Let’s say our questions use an interval rating scale that ranges from 0 to 5 (so there are 5 equal intervals in the scale). If we get enough responses so we’re on the +/-10% curve, then we’re pretty certain the “real” answer (the population mean) lies no more than 10% from the mean score we got(the sample mean), which is half an interval (0.5) on either side of the mean.
More properly, if we conducted this survey 20 times, 19 out the 20 times (95%), we would expect the mean score to lie within +/-10% of the mean score found when we conducted the survey.
Take a deep breath and re-read the above…
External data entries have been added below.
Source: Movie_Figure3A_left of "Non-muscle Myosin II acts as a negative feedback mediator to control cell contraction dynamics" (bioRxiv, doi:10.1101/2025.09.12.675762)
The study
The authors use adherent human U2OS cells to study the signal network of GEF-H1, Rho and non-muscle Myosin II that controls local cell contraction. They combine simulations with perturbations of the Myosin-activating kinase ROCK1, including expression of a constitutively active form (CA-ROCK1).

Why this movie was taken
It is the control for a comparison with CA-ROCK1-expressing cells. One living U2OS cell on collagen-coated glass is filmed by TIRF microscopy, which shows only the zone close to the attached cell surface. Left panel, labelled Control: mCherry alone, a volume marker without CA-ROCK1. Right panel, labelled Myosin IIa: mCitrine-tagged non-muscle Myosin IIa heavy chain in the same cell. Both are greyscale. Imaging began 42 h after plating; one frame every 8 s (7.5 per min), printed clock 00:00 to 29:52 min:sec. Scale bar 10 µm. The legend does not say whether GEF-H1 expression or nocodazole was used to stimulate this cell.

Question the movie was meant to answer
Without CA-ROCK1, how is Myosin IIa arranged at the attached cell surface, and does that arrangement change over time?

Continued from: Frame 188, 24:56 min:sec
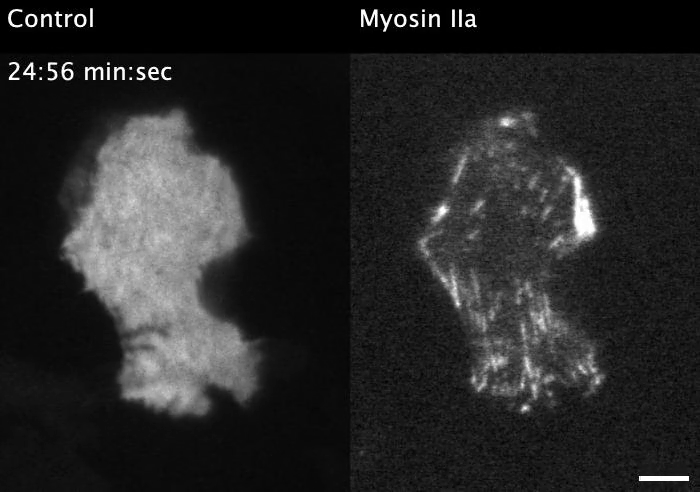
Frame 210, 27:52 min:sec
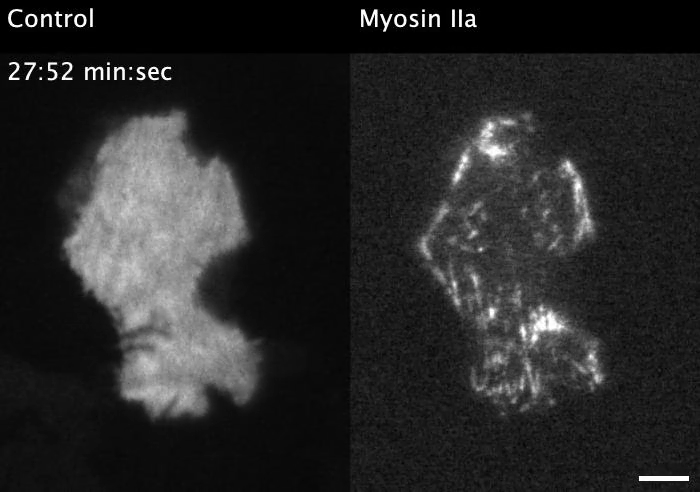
The cell unloads its flank cable while rebuilding clusters at the waist and far tip, so the cable's lasting position again hides large changes in its myosin content. Its dense block holds until about 26:24, then hollows into thin strands and leaves a dimmer arc. Yet the mCherry notch toward the tip deepens, so myosin amount in the cable alone does not set how far this edge is drawn in; remaining tension or pull from the tip may contribute.

On the cable side of the waist, loose strands fade at their upper ends, then myosin condenses lower down into a compact block after about 26:24. Local contraction plus new assembly fits this, without a matching mCherry rise. At the tip, the earlier focus fades before a new cluster forms farther inward and opens into a partial ring, so this is a fresh episode.

The tip-facing margin near the protruding corner gains a block, brightest around 26:56, that thins into a continuous edge strand while the apex hardly moves.

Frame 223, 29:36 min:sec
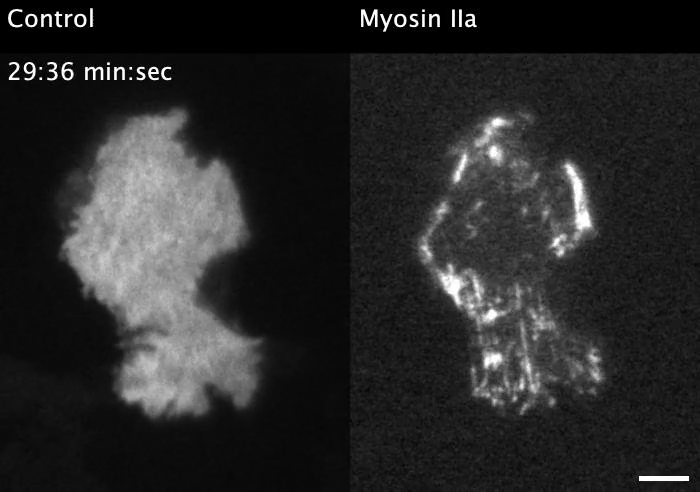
The cell now switches its strongest waist assembly to the edge opposite the flank cable and reloads the cable itself. The cable-side block begins to break up after about 28:24 and is mostly gone by 29:20. Meanwhile, strands along the opposite edge thicken from about 28:48 and merge into a dense cluster. No stream crosses between them, and mCherry shows no matching rise at the new cluster, so separate turnover plus local contraction fits best.

The flank cable thickens into a bright, continuous bar and gains a hooked cluster at its waist end. Its outer edge barely moves, but the mCherry notch toward the far tip deepens by a further 0.7 µm or so, perhaps drawn in by cable or tip tension. Interior spots beside the cable fade, though a few could have been swept in. At the far tip, the partial ring breaks into a rim and a focus.

A patch also brightens in the smaller lobe, again with no change in mCherry there, so it too points to local filament gain.

Without CA-ROCK1, this cell thus keeps redistributing Myosin IIa to the end, reusing preferred sites irregularly, consistent with Rho activation and delayed inhibition.

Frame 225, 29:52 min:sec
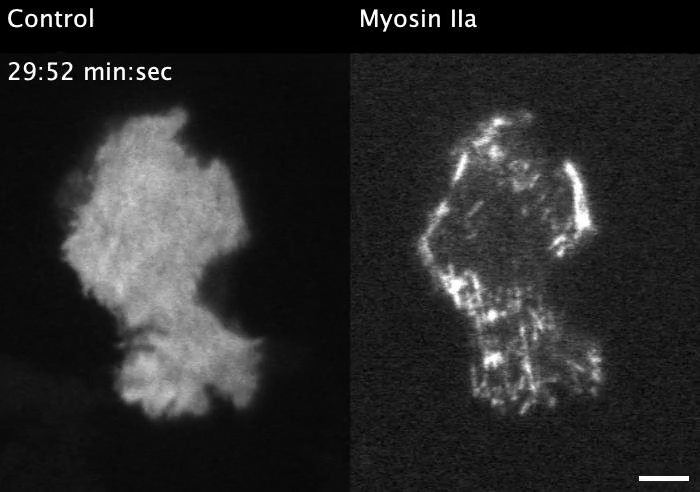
The cell changes little in these last 16 seconds, which sets a lower time limit: its Myosin IIa clusters mostly keep their places over seconds and rearrange over tens of seconds to minutes. The flank cable stays bright and continuous, while its hooked waist end resolves into short strands. The focus near the far tip dims as a small new ring of myosin brightens between it and the cable, where only a faint haze lay before, so a fresh cluster is probably starting to assemble there. The dense cluster on the waist edge opposite the cable loosens slightly into strands. This may be the start of dispersal, but the movie ends too soon to tell.

Along the corner's tip-facing margin, the edge strand and the short bundle draw into a nearly continuous line. Filaments probably align or assemble along a shared actin cable there. The mCherry outline barely moves.

So, without CA-ROCK1, myosin in this cell combines edge cables that last but remodel with clusters that come and go at recurring sites. That fits Rho activation with delayed inhibition, though one cell without a Rho signal cannot prove it.

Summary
Myosin IIa filaments pull on actin in this U2OS cell. In general, Rho promotes their assembly through ROCK, and delayed inhibition of the Rho activator GEF-H1 by myosin can turn contraction into local pulses (PMC7710677). At 00:00 the cell has myosin in edge cables, interior stripes and patches, with little in the broad lobe's centre. Clusters then assemble and disperse at the corner, far tip and waist, usually within one to a few minutes. The corner loses much of its myosin by 01:52, reloads by 02:56 and loses much again by 05:36; corner and tip are both loaded at 13:52. The corner's edge tends to draw in while its myosin builds and to pause or advance after it falls, and has receded about 2 µm by 21:20. The cable-side waist builds a dense block by 19:28, which later disperses. The flank cable outlasts these clusters but gaps, splays, dims and refills; it is bright again at 29:52, although its early link to the waist is gone. At most sites myosin changes greatly without matching mCherry changes, which points mainly to filament turnover and local contraction; the edge between flank and waist is the exception, where mCherry falls too. The cell keeps its two-lobed form, while that edge becomes deeply indented.

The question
The movie answers the descriptive question clearly for this cell. Without CA-ROCK1, Myosin IIa forms edge cables, aligned stripes or strands, and compact clusters, and this arrangement changes throughout. Clusters mostly hold their places over seconds but rearrange over tens of seconds to minutes, reusing sites irregularly. The corner at 00:00, 05:36, 13:52 and 19:28, and the waist block at 19:28 but not 29:52, show this; the flank cable shows persistence with remodelling. The mechanism is answered only partly: pulsed Rho activity fits, but Rho, GEF-H1 and ROCK activity are not visible. One cell, with its stimulation unstated, cannot show how typical this is or what CA-ROCK1 changes.

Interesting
1. The flank cable's waist segment loses myosin between 05:36 and 13:52. The edge there withdraws from about 09:50, by roughly 4 µm at its deepest by 19:28, leaving a faint mCherry haze. Lost adhesion may let tension along the remaining actin draw the edge inward. Myosin starts to fall before the sustained withdrawal, but the two then overlap, so the cause is uncertain, and partial lifting is likely to contribute. Imaging paxillin and actin, with laser cutting of the cable, would test this.

2. The broad lobe's centre stays myosin-poor although mCherry shows membrane near the glass; only sparse spots near 13:52 and a row of spots near 18:30 cross its base. Rho activation may be confined to the margins, or the centre may lack suitable actin. The pattern is clear, its cause a guess. A Rho sensor with an actin marker, plus optogenetic Rho activation at the centre, would separate these.

3. The short bundle opposite the flank cable keeps its place while its myosin content about doubles and falls again, strongest near 12:16, and by 29:52 it nearly joins the corner's edge strand. Stable actin anchored at adhesions may retain myosin while filaments exchange. Persistence is clear, exchange unproven. Photobleaching bundle and clusters, with adhesions labelled, would compare turnover.

Say you have a population of 1000, and you sent a survey invitation to 500 people. Half of those responded. So, 25% of the population responded. Find the intersection of 1000 on the horizontal axis and 25% on the vertical axis. You would be approximately 95% certain of +/-5% accuracy in your survey results.
Conversely, if we have an accuracy goal for the survey project, we can use this chart to determine the number of responses needed. Say, we have that population of 500, and we wanted an accuracy of +/-10%. Then we would need about 18% of the population to respond, or 90. (Find those coordinates on the chart.)
By applying an estimate of our response rate, we can then determine the number of survey invitations we must send out, which is our sample size. If we estimated a 25% response rate, then we would need a sample size of 360. (360 x .25 = 90)
Take another deep breath and re-read the above…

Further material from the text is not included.